Definition and Examples of Rent Control
The National Apartment Association defines rent control as "government-enforced price control measures limiting the rents that property owners may charge in market-rate rental housing." Again, this simply means government agencies can cap how much a landlord can charge for rent.
Rent-control laws can apply at the local, state, or federal level. As of 2020, only Oregon and Washington, D.C., had broad rent-control measures in place. California had statewide rent-control caps and city-specific laws. New York, New Jersey, and Maryland also had rent-control laws, though they don’t apply statewide. Twenty-five states preempt localities from imposing rent- control measures altogether.
- Alternate names: Rent regulation, rent stabilization, rent freezing
New York City is perhaps one of the best examples of a city that uses rent control to limit rental prices. Its rent-control program dates back to 1943 when President Franklin D. Roosevelt signed the Federal Emergency Price Control Act into law after it was deemed necessary to control rental pricing during the inflationary wartime economy.
Rent control is a controversial topic, as many economics and housing experts argue that it leads to housing shortages and higher rental rates.
How Rent Control Works
Rent control works by limiting the amount landlords can charge for rent. Local or state laws can dictate when rental-control restrictions apply. The restrictions you may be subject to can depend on where you live.
In New York, for example, rent control applies to residential buildings constructed before February 1, 1947, in New York City and in Nassau and Westchester counties. Under New York's rent-control laws, tenants are not required to sign renewal leases, rent increases are limited, and evictions are regulated.

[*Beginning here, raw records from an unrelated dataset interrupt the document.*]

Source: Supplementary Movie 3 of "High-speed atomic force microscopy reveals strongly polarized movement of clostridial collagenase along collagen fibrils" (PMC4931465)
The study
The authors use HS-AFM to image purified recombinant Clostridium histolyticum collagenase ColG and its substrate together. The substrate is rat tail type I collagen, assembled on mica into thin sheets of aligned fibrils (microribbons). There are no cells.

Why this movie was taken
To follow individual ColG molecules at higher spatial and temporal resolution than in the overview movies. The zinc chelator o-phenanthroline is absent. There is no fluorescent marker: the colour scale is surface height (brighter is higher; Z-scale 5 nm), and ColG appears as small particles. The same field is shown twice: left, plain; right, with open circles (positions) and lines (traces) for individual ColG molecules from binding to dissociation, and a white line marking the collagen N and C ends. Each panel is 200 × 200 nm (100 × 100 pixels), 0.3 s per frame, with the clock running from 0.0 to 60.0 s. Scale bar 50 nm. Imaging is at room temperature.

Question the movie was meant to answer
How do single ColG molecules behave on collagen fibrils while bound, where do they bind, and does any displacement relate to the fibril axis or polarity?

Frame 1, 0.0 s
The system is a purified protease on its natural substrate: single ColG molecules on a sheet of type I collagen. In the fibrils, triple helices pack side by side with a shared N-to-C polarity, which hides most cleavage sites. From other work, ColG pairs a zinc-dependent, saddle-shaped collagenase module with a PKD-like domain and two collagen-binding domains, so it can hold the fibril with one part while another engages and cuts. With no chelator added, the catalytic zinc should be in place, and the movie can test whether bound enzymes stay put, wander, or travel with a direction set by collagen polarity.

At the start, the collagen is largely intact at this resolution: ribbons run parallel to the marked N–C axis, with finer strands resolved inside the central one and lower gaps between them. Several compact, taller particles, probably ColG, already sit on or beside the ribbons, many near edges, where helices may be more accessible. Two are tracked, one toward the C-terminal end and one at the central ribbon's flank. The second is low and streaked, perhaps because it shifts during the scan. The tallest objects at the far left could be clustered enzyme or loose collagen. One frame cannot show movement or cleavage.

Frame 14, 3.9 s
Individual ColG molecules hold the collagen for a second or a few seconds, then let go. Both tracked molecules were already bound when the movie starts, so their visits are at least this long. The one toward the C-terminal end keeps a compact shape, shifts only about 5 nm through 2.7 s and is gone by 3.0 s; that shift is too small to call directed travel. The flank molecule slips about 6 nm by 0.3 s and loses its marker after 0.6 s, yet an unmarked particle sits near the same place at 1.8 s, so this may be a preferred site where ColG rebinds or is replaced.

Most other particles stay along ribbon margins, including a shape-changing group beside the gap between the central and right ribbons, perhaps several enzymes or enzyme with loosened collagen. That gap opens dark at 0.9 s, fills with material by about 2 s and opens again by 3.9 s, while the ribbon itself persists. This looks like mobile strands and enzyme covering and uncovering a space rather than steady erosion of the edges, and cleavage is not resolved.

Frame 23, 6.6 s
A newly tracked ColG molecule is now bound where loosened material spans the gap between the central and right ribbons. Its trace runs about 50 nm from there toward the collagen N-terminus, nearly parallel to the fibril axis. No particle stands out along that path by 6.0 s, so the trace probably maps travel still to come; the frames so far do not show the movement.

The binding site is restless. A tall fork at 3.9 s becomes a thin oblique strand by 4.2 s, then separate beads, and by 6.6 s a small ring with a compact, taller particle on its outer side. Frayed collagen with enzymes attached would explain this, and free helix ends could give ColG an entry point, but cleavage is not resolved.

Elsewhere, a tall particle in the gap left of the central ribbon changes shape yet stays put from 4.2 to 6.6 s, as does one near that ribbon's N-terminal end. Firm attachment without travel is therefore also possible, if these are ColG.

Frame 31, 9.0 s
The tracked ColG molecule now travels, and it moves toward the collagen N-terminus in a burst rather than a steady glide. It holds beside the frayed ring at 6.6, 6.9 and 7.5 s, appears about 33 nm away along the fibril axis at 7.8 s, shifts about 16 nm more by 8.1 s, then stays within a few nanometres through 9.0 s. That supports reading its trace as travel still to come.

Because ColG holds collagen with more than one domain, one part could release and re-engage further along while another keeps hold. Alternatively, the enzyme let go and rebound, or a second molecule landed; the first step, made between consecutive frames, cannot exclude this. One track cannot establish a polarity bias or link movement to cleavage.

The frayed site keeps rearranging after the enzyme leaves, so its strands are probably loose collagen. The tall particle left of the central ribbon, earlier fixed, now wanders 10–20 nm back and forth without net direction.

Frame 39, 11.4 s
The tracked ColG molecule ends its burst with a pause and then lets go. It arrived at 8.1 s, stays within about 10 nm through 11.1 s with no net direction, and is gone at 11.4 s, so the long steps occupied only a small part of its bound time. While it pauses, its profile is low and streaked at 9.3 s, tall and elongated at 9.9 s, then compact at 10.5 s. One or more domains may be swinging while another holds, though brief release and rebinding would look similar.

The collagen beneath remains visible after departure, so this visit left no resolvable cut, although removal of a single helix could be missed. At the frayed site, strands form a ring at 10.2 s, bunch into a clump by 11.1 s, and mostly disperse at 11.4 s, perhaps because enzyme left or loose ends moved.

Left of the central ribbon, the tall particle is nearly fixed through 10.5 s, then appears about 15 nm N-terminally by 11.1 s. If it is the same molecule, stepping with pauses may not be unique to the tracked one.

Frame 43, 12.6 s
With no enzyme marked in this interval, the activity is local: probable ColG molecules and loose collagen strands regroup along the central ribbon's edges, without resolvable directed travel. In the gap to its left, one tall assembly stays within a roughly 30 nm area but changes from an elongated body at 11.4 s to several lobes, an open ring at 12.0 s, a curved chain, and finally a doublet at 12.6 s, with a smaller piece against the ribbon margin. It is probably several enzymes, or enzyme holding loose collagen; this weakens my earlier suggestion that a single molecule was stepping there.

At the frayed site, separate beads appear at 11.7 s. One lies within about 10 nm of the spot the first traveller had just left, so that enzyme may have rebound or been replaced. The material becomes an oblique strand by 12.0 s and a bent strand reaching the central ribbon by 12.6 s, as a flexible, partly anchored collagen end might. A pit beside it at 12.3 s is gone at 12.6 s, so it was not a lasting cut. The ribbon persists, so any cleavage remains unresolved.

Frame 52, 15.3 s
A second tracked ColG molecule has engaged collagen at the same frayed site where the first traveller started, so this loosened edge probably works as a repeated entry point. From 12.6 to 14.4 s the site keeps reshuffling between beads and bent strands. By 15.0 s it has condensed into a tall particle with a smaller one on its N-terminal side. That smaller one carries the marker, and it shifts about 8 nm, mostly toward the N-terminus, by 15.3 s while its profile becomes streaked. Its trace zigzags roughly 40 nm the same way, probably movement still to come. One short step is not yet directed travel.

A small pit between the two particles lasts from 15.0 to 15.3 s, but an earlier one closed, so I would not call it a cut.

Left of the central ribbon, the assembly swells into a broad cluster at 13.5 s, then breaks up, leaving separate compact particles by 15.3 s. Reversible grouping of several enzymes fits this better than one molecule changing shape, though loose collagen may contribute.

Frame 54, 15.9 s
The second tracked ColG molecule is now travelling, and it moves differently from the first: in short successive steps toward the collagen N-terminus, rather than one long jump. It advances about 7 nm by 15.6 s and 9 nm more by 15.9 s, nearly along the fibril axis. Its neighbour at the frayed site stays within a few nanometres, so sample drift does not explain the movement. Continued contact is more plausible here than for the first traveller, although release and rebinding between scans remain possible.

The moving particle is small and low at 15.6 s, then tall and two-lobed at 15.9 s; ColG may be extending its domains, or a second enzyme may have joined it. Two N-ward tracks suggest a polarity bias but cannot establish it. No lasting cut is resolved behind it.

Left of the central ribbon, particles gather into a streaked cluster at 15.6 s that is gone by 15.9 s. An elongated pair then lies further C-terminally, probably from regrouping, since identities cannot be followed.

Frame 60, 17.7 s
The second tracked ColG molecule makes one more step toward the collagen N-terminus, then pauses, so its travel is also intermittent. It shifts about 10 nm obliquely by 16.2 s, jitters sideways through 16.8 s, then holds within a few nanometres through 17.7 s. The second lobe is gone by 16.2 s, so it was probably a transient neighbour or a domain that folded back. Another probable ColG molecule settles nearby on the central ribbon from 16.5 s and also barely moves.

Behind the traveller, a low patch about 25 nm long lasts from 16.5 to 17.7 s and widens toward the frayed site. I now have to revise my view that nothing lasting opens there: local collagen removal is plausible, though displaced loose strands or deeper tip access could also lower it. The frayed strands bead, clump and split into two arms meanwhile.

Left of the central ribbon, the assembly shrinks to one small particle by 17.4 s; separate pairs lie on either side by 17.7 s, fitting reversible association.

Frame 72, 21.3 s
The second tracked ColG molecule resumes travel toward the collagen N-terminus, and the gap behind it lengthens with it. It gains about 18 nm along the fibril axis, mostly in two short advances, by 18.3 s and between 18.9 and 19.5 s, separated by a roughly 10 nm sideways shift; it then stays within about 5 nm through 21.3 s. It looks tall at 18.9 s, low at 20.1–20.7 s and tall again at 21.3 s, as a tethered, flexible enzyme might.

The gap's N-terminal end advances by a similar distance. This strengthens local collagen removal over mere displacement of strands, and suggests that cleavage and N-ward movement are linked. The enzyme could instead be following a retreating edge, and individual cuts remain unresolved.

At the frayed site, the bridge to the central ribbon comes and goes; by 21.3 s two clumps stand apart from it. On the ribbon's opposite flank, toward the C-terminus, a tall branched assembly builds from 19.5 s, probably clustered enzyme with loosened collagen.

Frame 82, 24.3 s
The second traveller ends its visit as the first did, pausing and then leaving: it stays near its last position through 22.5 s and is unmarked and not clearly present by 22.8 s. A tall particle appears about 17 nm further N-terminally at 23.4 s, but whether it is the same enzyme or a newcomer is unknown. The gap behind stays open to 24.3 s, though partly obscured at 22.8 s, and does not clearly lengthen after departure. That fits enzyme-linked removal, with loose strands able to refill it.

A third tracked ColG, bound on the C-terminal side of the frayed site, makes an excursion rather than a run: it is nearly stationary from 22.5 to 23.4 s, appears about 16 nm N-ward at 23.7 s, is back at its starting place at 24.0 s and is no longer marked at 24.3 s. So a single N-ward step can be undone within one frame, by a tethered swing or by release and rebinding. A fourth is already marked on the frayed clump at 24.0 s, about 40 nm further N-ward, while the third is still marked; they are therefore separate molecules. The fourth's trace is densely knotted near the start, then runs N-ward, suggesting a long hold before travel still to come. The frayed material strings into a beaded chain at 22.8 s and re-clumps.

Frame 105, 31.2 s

Renters in San Francisco are protected by the San Francisco Rent Ordinance, which provides rent control and lists requirements for eviction. Rents can only increase by a certain amount each year and evictions can only be carried out under certain circumstances, such as:
- Nonpayment of rent
- Habitually late rent payments
- Frequent bounced checks for rent payments
- Breach of the rental agreement
- Illegal use of the rental unit
- Unapproved subtenants
- Nuisance reports from neighbors or damage to the unit
California state rent-control laws cover many tenants not covered by the San Francisco Rent Ordinance.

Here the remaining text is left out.